● **TRY IT**
Exactly as written, copy the lines of the data below from the first through the one containing "Why this movie was taken".

● **EXTRACTED ENTRIES**
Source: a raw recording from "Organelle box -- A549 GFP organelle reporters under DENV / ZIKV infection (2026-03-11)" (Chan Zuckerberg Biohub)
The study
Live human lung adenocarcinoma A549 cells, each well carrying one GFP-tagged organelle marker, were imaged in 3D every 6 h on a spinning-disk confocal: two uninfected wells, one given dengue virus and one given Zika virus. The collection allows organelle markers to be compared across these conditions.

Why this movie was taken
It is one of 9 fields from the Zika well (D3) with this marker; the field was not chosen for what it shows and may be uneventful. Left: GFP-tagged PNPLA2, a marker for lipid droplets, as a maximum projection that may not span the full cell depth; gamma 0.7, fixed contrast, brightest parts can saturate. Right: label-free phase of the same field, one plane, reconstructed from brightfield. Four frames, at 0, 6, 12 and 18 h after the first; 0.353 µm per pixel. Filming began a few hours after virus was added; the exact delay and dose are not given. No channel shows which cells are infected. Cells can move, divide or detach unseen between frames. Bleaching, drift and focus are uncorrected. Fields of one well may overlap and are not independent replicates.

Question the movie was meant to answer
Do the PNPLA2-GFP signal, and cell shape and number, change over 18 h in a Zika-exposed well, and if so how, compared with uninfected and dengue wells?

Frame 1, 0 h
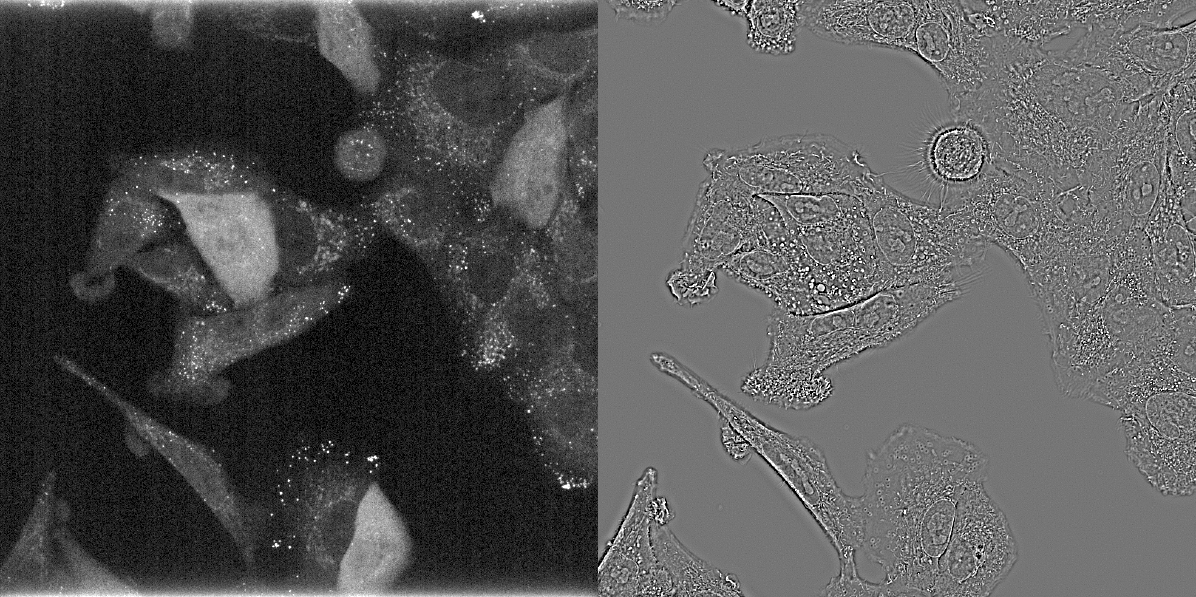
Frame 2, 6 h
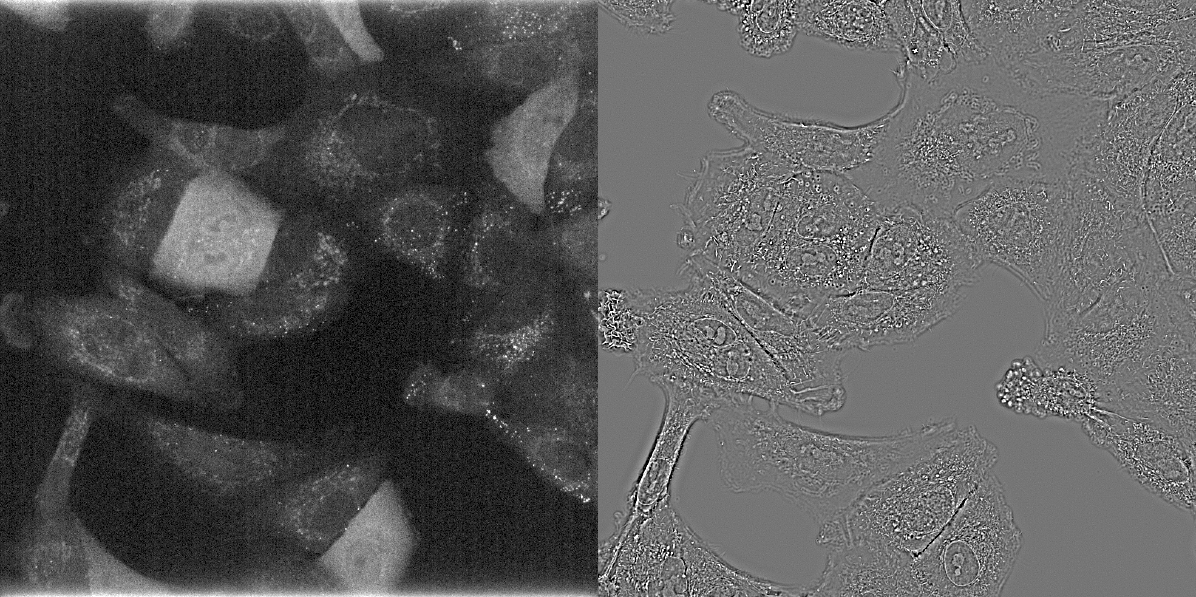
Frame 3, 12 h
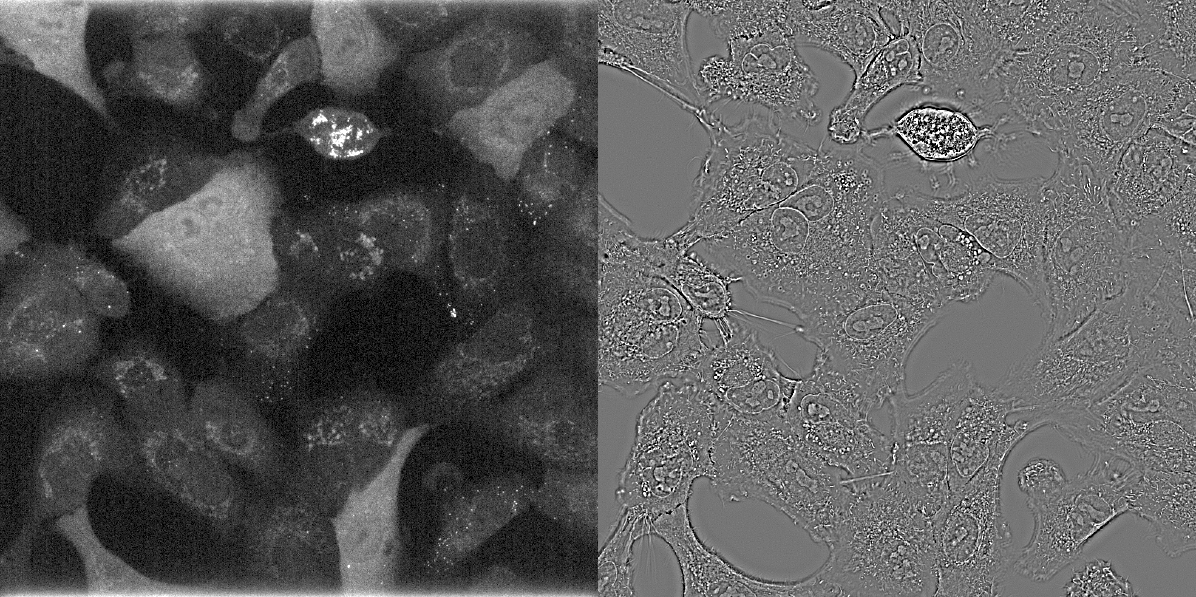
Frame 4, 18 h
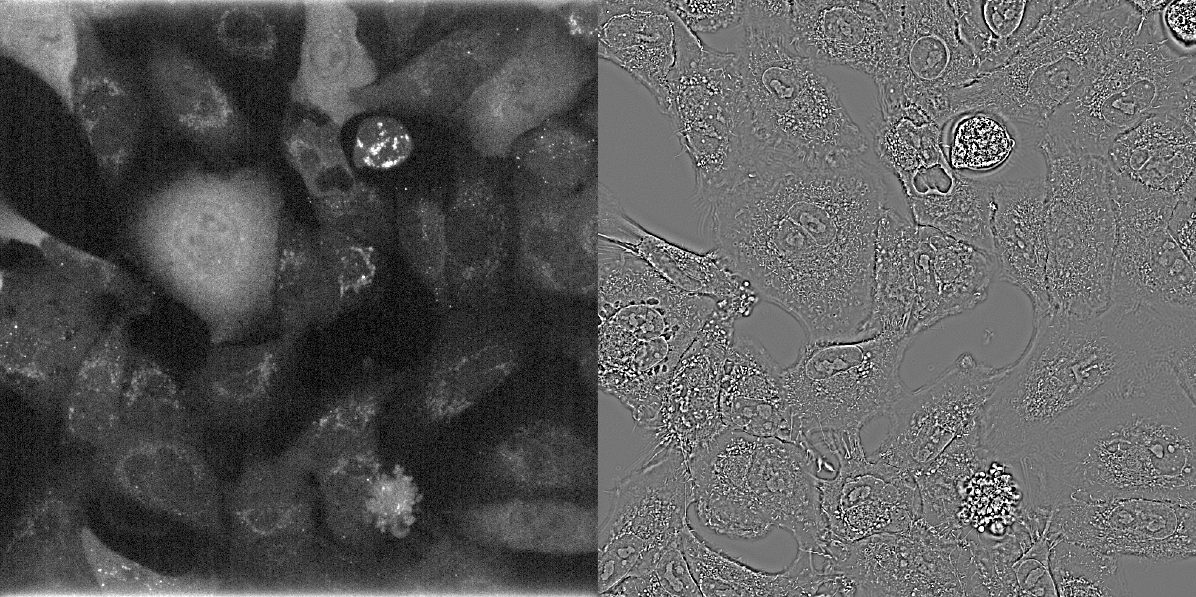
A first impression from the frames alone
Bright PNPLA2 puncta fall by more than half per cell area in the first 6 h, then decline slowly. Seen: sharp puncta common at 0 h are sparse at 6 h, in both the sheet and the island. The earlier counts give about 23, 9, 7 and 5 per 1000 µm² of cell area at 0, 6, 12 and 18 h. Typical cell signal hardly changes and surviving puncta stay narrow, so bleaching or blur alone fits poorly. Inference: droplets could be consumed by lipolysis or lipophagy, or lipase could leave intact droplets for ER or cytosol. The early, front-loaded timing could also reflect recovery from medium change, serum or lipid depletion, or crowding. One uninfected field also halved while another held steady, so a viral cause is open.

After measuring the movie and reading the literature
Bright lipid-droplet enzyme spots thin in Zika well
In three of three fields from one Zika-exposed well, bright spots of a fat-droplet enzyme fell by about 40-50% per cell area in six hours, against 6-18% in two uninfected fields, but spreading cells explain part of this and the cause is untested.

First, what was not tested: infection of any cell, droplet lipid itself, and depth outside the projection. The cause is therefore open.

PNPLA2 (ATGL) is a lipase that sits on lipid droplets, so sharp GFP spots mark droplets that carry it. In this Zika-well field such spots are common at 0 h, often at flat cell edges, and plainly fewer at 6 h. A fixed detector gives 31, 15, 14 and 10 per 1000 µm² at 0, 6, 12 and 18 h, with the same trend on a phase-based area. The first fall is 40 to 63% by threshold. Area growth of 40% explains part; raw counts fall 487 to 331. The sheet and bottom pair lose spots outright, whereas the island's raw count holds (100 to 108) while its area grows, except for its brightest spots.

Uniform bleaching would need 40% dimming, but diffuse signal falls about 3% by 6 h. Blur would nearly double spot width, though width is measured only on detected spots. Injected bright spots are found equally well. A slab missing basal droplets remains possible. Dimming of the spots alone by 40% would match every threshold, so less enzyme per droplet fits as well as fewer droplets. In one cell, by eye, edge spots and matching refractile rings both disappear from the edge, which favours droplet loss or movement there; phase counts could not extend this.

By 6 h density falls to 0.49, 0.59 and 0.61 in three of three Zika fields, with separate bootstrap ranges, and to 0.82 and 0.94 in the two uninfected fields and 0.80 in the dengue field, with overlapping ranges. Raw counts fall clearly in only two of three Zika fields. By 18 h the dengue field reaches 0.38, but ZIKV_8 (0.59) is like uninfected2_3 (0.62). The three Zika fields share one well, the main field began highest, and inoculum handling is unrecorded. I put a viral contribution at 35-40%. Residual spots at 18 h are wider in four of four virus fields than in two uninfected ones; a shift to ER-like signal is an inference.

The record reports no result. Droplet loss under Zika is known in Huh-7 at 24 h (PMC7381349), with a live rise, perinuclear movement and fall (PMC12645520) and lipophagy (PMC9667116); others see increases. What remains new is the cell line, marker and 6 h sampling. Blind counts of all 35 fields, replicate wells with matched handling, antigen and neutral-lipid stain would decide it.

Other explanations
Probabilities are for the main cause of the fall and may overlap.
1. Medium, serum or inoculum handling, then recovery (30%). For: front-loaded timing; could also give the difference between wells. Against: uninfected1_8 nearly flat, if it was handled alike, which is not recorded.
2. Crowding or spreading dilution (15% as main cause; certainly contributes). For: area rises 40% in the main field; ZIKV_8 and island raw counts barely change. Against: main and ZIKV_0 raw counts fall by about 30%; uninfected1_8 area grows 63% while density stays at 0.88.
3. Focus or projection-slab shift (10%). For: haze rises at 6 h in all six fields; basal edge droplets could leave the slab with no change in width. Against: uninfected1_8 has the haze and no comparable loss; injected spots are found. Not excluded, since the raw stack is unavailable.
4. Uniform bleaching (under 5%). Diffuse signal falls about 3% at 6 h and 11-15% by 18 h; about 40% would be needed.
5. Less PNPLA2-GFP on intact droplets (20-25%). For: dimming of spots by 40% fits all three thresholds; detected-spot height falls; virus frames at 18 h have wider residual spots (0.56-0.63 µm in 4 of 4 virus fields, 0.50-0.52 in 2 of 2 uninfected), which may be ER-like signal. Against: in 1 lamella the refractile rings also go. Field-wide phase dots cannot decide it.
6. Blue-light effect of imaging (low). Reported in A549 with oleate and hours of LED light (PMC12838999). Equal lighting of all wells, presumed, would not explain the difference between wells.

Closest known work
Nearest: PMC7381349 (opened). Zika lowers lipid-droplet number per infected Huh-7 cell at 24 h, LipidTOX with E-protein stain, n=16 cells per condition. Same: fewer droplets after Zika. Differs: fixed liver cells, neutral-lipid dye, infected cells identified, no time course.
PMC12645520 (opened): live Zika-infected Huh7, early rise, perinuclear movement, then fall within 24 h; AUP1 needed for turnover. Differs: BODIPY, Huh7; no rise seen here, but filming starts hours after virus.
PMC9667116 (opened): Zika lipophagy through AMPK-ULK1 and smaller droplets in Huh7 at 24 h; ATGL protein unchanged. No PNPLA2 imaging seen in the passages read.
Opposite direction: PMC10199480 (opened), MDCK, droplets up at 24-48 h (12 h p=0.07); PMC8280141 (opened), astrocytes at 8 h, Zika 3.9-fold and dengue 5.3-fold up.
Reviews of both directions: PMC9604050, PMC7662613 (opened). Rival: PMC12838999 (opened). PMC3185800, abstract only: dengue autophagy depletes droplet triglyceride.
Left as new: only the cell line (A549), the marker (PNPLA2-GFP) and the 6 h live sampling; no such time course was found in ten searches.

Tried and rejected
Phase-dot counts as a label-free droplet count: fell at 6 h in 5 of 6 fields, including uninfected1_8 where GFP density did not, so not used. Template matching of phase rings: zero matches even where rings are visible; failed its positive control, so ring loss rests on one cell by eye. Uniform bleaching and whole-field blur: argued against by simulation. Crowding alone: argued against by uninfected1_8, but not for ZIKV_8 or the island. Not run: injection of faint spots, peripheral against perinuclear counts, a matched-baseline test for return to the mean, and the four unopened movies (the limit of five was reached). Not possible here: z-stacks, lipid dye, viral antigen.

● **TASK ANSWER**
Source: a raw recording from "Organelle box -- A549 GFP organelle reporters under DENV / ZIKV infection (2026-03-11)" (Chan Zuckerberg Biohub)
The study
Live human lung adenocarcinoma A549 cells, each well carrying one GFP-tagged organelle marker, were imaged in 3D every 6 h on a spinning-disk confocal: two uninfected wells, one given dengue virus and one given Zika virus. The collection allows organelle markers to be compared across these conditions.

Why this movie was taken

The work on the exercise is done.